When future historians review the Presidential record of George W. Bush, his push for across the board tax cuts will be well received and praised for spurring substantial economic growth during most of his two terms. However, it appears the Bush Tax Cuts, which are set to expire at the end of this year, might be extended by the Democratic controlled Congress.
Yes, you did read that right. Several Democratic Senators and Congressmen are calling on both Houses of Congress to once again extend the Bush Tax Cuts, and their position received a major endorsement this morning - from Federal Reserve Chairman Ben Bernanke. It seems some are starting to get it.
It's true that the Bush Tax Cuts would have one hell of a legislative hill to climb, but that isn't unusual for these Tax Cuts, which barely passed the Senate back in 2003, even though Republicans had a slight majority (3 Republicans voted no, 2 Democrats voted yes, and Cheney broke the 50-50 tie).
Could the Tax Cuts be extended? Probably not. Here's why:
1. Speaker Pelosi opposes them, and unless their added onto some other piece of legislation via an amendment (which would require the support of 50% plus 1 of the House), nothing will happen in the House, unless her hand is forced.
2. 44 Senators support them now, but we would need 51 Senator's at the least if the vote does come, which I see as near impossible.
3. President Obama has to sign off on them.

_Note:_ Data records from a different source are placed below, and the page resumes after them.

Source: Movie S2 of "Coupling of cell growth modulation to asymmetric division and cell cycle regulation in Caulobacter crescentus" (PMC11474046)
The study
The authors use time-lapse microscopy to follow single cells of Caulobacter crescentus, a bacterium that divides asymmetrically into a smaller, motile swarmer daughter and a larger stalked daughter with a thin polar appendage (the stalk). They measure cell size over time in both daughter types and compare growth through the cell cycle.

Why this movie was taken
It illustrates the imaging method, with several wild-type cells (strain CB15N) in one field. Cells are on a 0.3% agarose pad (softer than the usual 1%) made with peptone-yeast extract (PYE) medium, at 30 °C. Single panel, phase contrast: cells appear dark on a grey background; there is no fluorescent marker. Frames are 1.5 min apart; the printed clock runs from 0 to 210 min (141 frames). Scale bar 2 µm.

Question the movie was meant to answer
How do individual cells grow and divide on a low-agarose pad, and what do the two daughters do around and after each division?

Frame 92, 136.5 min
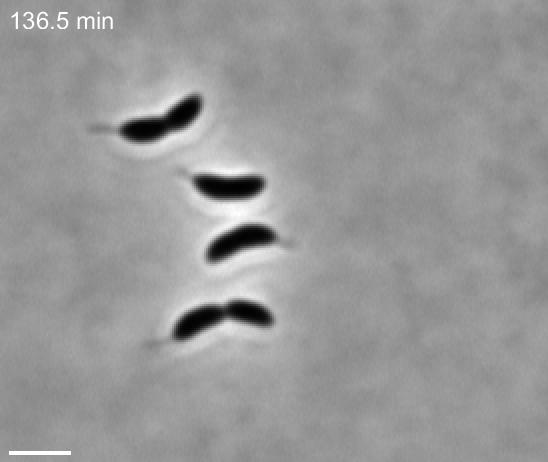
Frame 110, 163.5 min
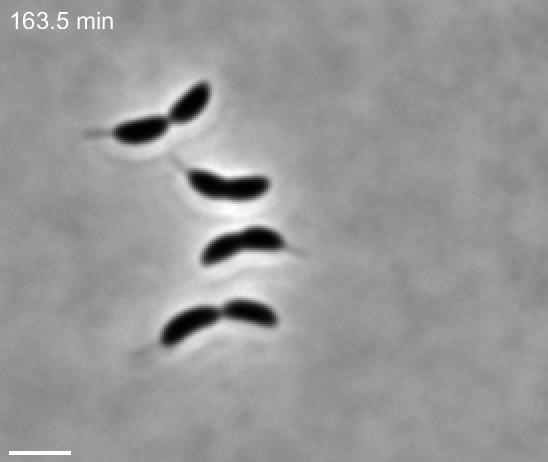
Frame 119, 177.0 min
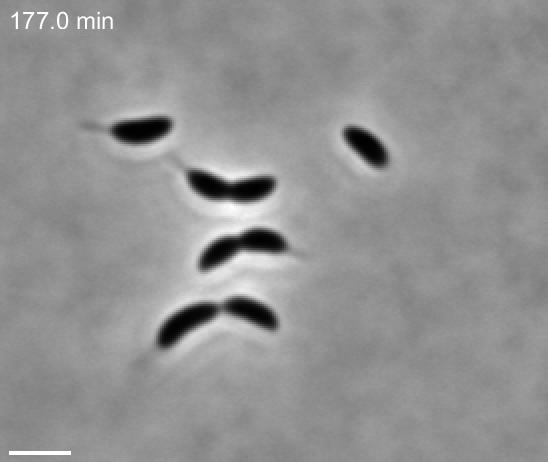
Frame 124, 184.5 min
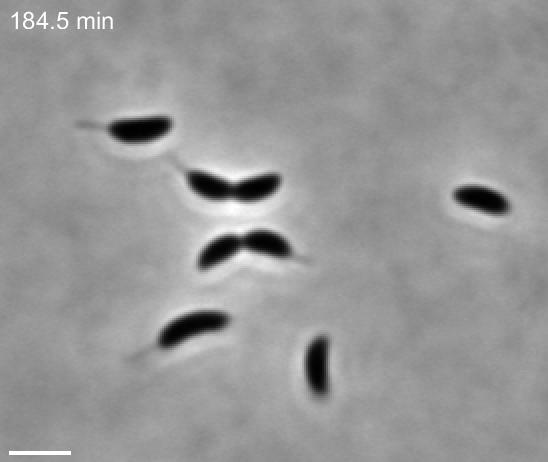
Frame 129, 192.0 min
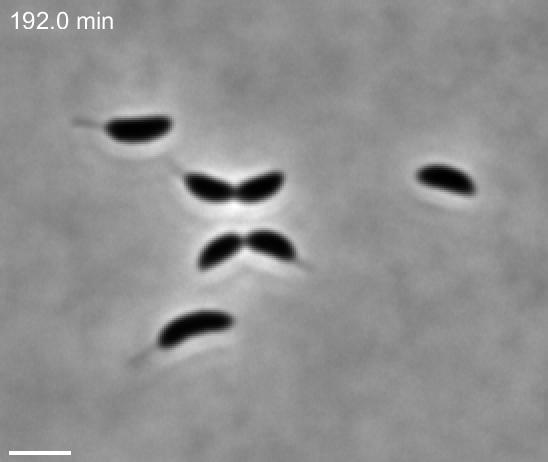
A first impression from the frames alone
Still-joined halves grow at different rates, close to those of separate stalked and swarmer newborns. Seen: while the thin bridge persists, the stalked half lengthens from about 1.8-1.9 to 2.4 um and the swarmer half from about 1.6-1.7 to 2.0 um. That is roughly 12-14 against 6-8 nm/min. The same movie gives about 13-14 nm/min for separated stalked daughters and 6-8 nm/min for young swarmers. The notes treat this cell only as a slow cleavage and say both halves grew. Known: the cytoplasm can seal before the envelopes part, letting CtrA activity diverge. Inference: the halves may already have run daughter-specific growth programs while tethered, so the growth asymmetry would follow compartmentalization rather than physical release. Alternatives are off-centre wall synthesis on the stalked side of the bridge, or outline error of about 0.1 um. One cell only.

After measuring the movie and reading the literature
Joined daughter halves grow at unequal rates
In one dividing Caulobacter cell (one of six divisions in this movie) whose halves stayed joined unusually long, the stalked half enlarged about one and a half to two times as fast per unit size as the swarmer half, which the source paper's model and population curves already cover.

What could not be tested comes first. No marker shows whether, or when, this cell's cytoplasm had sealed, and growth alone does not date the onset. The mechanism is therefore inferred.

A Caulobacter mother divides into a stalked and a swarmer daughter. In this movie one stalked cell's second division lingers, a thin bridge holding the halves together to about 183 min. The reader noticed that the halves grew at different rates while joined.

For that cell the observation holds. At four outline thresholds the stalked half enlarged by 0.55-0.58% per minute and the swarmer half by 0.30-0.39%; the difference excludes zero every time and in both halves of the window. Separated stalked cells here grew at 0.49-0.66% and separated swarmers at 0.30-0.41%. Length rates depend on the threshold, so the reader's exact nm/min do not hold.

It is not general. Of ten divisions that could be measured in three movies, three show the late bias: one of six here, one of two in S1, one of two in S3. The rest show none, or no consistent sign, and one S3 division shows the opposite. In this movie and S1 the two biased divisions are the two with the longest deeply pinched stage. In S3 the halves do not differ at first (frames 112-126); the bias appears from about frame 120, as the replication marker duplicates in the stalked half but not yet in the swarmer half.

This fits sealing first and separation later, each half then following its own cell cycle with the swarmer slowed longer (about 65% for this cell). An imbalance before sealing, such as off-centre wall growth, is not excluded: the early stage shows a difference at one threshold and none at another.

The source paper states this idea. It defines birth as the splitting of the pinched mother's outline, benchmarks that against DivK, and concludes that the slowdown starts in the mother before separation and affects swarmers more. Fig. 3A outlines both joined halves and Fig. 3D,E plot growth from that moment in hundreds of cells; Figs 4, S3 and S4 repeat it. It does not plot sibling pairs confined to the joined interval. An earlier study found the stalked share of length constant on average during the cycle (PMC4894450), which matches the divisions without bias.

Verdict: real in this cell, present in a minority of divisions, and an illustration of the paper's stated result.

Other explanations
1. Imbalance present before sealing, such as off-centre wall synthesis: about 25%, not excluded; early-stage result disagrees between thresholds, and no wall label exists. 
2. Outline or split-line error: about 5%. It shifts length rates, but the area difference survives thresholds 60-130 and both halves of the window. 
3. Crowding or a neighbour's halo on the swarmer half: about 5%; free swarmers also grow slowly. 
4. Larger size alone: does not by itself give a difference in relative rate.

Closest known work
PMC11474046 (source, opened) is nearest: same strain, pad and inference, population curves from near sealing onward. Left as new: only the single-pair growth contrast confined to the joined interval. PMC4894450 (opened at passages): in stalked-cell lineages the stalked part's share of total length stays constant on average during the cycle, i.e. no length bias between halves; the divisions without bias fit this, the long-joined ones depart from it. PMC5607218 (opened at passages): delta-ftsE cells stay joined by thin tubes because inner membranes fail to fuse, so a thin bridge need not mean sealing; the passages read do not compare growth of the halves. The membrane-fusion timing (18 +/- 5 min, ref. 39) was seen only as quoted in the source.

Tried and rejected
A check gave no output; rerun on crops. A2's swarmer half appeared to shrink in a check because the crop cut it; fixed in a check. B1 deep-stage slopes and the o1_Sw and o3_1 fits of a check are tracking failures and are not used. My first statement that S3 repeats 'clearly' over frames 112-145 was too broad: that window mixes an early part without bias, a later part with it, and frames where the halves may only touch. Piecewise fits gave no supported onset for B2 or S3. In S3 frames 108-118 the large difference (4.9-9.5) comes with a swarmer area drop at threshold 85, read as focus or split-line error, not growth. S1 first division differs in sign between thresholds and counts as no bias.

And unless he is visited by the ghost of Reagan, and the actual presence of Bush bashing him over the head, I suspect he would wield his Presidential veto power.
If the Bush Tax Cuts are extended, it's possible the Great Recession will not be as horrific as we previously thought, but that's a big if, because the Tax Cuts actually have to be extended, which will probably never happen, even though the list of Democrats supporting them increases each and every day.